乳酰基聚氨酯的合成、结构、性能及其在聚乳酸增韧中的应用

Polylactide (PLA) is a hard and brittle material, its tensile strength is approximately 60 MPa, while the elongation at break is only about 5%. The drawback of low toughness has restricted its application as membranes in the industry. Some polyurethane (PU) elastomers are not only flexible but also biodegradable, and thus can be used as an excellent candidate material for toughening PLA. However, most of PUs are incompatible with PLA, thus the effect of toughening PLA by PUs is not satisfactory. In order to improve the compatibility between PLA and PU, this project puts forward to implant lactate repeating units into the PU molecular chains, design and prepare biodegradable lactate-based polyurethanes (La-PU) as toughening agents for PLA. The compatibility of PLA and La-PU with different molecular structures, compositions and molecular weights will be studied in details. The influence of the intermolecular hydrogen bonds formed by the imino groups (-NH-) of La-PU molecules and the carbonyl groups of PLA on the properties of PLA/La-PU blends will be investigated. In this work, we will further explore the mechanism of La-PU toughening PLA and explore the influence of La-PU on PLA materials with regard to the thermal, mechanical, rheological and aging properties, as well as the phase morphological stability. Finally, the stable PLA/La-PU composites with high toughness, high strength, excellent aging resistance and good processability will be obtained. The elongation at break can be reached by 400%~500%, while the tensile strength is maintained at 40~50 MPa for the PLA/La-PU blends, which will be used in the high-end membrane products with high toughness and strength.

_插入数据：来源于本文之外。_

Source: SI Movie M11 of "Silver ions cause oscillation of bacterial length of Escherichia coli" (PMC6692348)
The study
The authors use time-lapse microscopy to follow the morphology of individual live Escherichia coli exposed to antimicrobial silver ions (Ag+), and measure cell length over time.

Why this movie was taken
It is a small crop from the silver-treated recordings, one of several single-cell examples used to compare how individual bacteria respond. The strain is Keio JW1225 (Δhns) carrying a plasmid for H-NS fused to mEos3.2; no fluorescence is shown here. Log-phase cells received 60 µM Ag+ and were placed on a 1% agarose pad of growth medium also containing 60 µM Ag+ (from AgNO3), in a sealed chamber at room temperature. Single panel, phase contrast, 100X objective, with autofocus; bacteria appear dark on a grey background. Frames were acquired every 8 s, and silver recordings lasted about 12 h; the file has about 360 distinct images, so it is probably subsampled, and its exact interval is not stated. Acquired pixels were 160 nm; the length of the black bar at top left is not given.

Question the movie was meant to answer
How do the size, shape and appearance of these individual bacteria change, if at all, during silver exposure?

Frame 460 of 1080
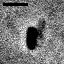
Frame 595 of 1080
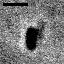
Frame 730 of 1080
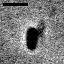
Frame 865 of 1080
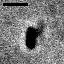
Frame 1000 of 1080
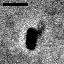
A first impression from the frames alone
Residue at the bend outlasts the rest of the ghost and becomes its dominant feature. Just after lysis (frame 401) the bend is not clearly darker than the outer tip. From about frame 554 on, the bend is the darkest part, and in frames such as 677, 770 and 1078 it looks continuous with the rod's shoulder, while both arms have paled. The site coincides with the suspected division plane. Selective retention could reflect nucleoid, silver-aggregated protein, septal wall or a silver deposit. It might also have become more compact or shifted slightly toward the free end, which simple leakage would not predict.

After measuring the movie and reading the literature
A burst bacterium's ghost darkens near its constriction
In the one silver-treated E. coli pair seen to burst, most of the ghost faded for hours, but the initially paler stretch at and just above the division constriction became darker, so the lasting dark spot there was not simply kept from the start; what it is made of is unknown.

One limit comes first. I initially read the profiles as two remnants moving together. A test in which each position may only fade in place reproduces that apparent movement almost exactly. Transport is therefore not shown. What such fading cannot produce is a zone that gets darker, and that is what remains.

This is one ghost of one seen. The paper counts about 2% explosions, and no second abrupt lysis was found in M1 or M2; M1 is the same recording as M11. Nothing here can be generalised to silver-treated cells.

Before lysis the object was a pair in late division: its outline is notched at row 33, and the almost unclipped M1 shows a paler constriction there. Both arms lost most contrast between file frames 393 and 395; the paper's panel narrows this to images 8 s apart.

The first reader is right that residue near the bend outlasts the rest. The tip fades from -77 to -33 grey levels and the lower arm from -23 to +3, while the bend region goes only from -75 to -66. This survives subtraction of the rod's mirrored flank.

It was not simply kept from the start. Just after lysis there were two foci, one in the upper arm (row 23.7) and one about 0.4 um below the constriction (row 35.4), with a paler gap between. The gap, rows 29-33, then darkened from -42 to -63 over some four hours and levelled off by 500 min, while rows 35-38, the original lower focus, paled by 19-33 levels. Background beside the gap changed by 1 level or less, so a general halo or focus change is unlikely. M1 shows the same.

Evidence against a strong claim: total ghost contrast more than halves; an M1 bend window is nearly flat; the ghost lies in the neighbour's halo; and a thin constriction may look pale for geometric reasons.

My best reading, at about even odds, is compaction of insoluble remains and envelope toward the middle of the ghost. Deposition, sticking to the neighbouring rod, optics and septal retention remain open. Identity is untested: no DNA, protein, wall or silver label was recorded.

The paper shows these frames in Fig. 2D and calls them a burst, but does not mention the residue in what I read or searched; the supplement adds nothing. The nearest paper I opened, PMC3869158, reports E. coli ghosts that keep DNA after osmotic lysis, so a lasting remnant is ordinary. Only its slow local darkening near a constriction is left, in one case. A DNA dye followed through lysis would settle it.

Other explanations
1. Fading in place with a persistent middle (about 12% as the whole account). For: reproduces the peak drift fully. Against: cannot make rows 29-33 darker.
2. Retention at septum or bend (about 10%). For: the late mass (rows 29-34) overlaps the constriction at row 33, and the bend disc fades least. Against: the zone at and above the constriction was paler than both foci at first; the early lower focus, about 0.4 um below, paled. A thin constriction could also look pale for geometric reasons, so retention is weakened, not excluded.
3. Silver or other deposition on debris, or debris sticking to the rod's shoulder (about 13%). For: rows 29-33 gain contrast, strongly on the rod side (columns 36-38). Against: tip and lower arm pale in the same medium. Needs elemental mapping.
4. Optical change: halo, focus, rod blur, or small tilt of the ghost (about 12%). For: the ghost sits in the rod's halo, and nonlinear overlap cannot be removed. Against: controls beside the gap change by 1 level or less, mirror subtraction, M1.
5. Rod bulging (under 3%). Its free right edge at rows 38-42 is stable within about 0.2 px.

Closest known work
PMC3869158 (opened, passages): osmotically shocked E. coli form cell-shaped ghosts that lose protein but keep DNA. Same: sudden lysis, shape-keeping ghost, retained remnant. Differs: osmotic shock, observation up to 2 min. Left as new: hours-long darkening of one zone near a constriction, in one event.
PMC8372035 (opened): beta-lactam lysis; no match for ghost, nucleoid, debris.
PMC11774018 (opened, passages): LL37 on E. coli; nothing returned on residue changing place.
PMC6298785 (abstract only): LL37 retained in growth-inhibited cells.
PMC6692348: source paper.

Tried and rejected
My first claim that two remnants migrate and merge: withdrawn, since a fade-in-place null gives the same peak drift. Rejected as full accounts: rod blur by mirror model, drift (aligned and unaligned agree), repeated frames, focus or lamp change, clipping (M1), halo loss. No second abrupt ghost in M1 or M2. In M1 a small fixed bend window was almost flat (-63 to -58) and a shoulder window went -50 to -60, noisily. Literature searches found nothing on post-lysis relocation.

聚乳酸（PLA）本身是一种脆性材料，拉伸强度约为60MPa，断裂伸长率仅为5%。这种韧性不足限制了其在薄膜领域的应用。部分聚氨酯（PU）弹性体不仅有优良的柔韧性而且是可生物降解的，可作为一种PLA增韧的极佳候选材料。然而，大多数PU与PLA是不相容的，使PU增韧PLA效果欠佳。本项目拟在PU分子链中嵌入乳酰基来提高其与PLA的相容性，设计制备可生物降解的乳酰基聚氨酯（La-PU）作为PLA的增韧剂。研究不同分子结构、组成和分子量的La-PU与PLA的相容性，考查La-PU分子链中的亚氨基（-NH-）与PLA的羰基形成的分子间氢键对共混物性能的影响，探索La-PU增韧PLA的机理，和其对PLA材料的热、力学、流变和老化性能及相形貌稳定性的影响。最终获得断裂伸长率400%~500%、拉伸强度40~50MPa、抗老化性能优良、加工性能稳定的PLA复合材料，使其能应用于高韧性高强度的薄膜制品领域。

聚乳酸（PLA）本身是一种脆性材料，拉伸强度约为60 MPa，断裂伸长率仅为5%。这种韧性不足限制了其在薄膜领域的应用，因此通过增韧增塑提高PLA柔韧性成为研究的热点。以聚乙二醇、二异氰酸酯和丙交酯为原料合成了含有聚L-乳酸（PLLA）和聚D-乳酸（PDLA）链段的乳酰基聚氨酯PELU和PEDU。当PELU及PEDU含量为10~20 wt%时，和PLLA共混物的断裂伸长率为 250%~350%，拉伸强度为37~42 MPa。相近分子量的PELU与PEDU对PLLA的增韧效果是一致的，在相同共混比例下，PLLA/PEDU共混的强度略高于PLLA/PELU的，因为PEDU中的PDLA链段能和PLLA形成立构复合物。研究了PCL-b-PLLA共聚物对PLLA/聚己内酯（PCL）共混物的热性能、相容性和力学性能的影响。随着PCL-b-PLLA中PLLA链段含量的增加，PLLA与PCL的相容性提高，共混物的拉伸强度增加。当PCL-b-PLLA中PCL/PLLA组成为50/50时，PLLA/PCL/PCL-b-PLLA共混物韧性最佳。高分子量的PCL-b-PLLA对PLLA/PCL的增容效果显著，共混物力学强度也随之增加。分子量大于39 kg/moL的PCL-b-PLLA共聚物具有更好的增容效果。将PLLA分布于体型聚氨酯网格中的结构，制备了体型聚氨酯增塑的聚乳酸复合材料，具有高强度、高模量、高韧性、结构稳定的特性。开发了聚酯多元酸盐作为聚乳酸增塑成核双功能改性剂。可提高聚乳酸的结晶速率和结晶度，能明显降低聚乳酸的结晶温度，可把PLLA的结晶度从44.8%提高到70%，降低聚乳酸的玻璃化转变温度、熔点，改善加工性能。开发的材料有望应用于有高韧性高强度要求的可生物降解薄膜制品领域。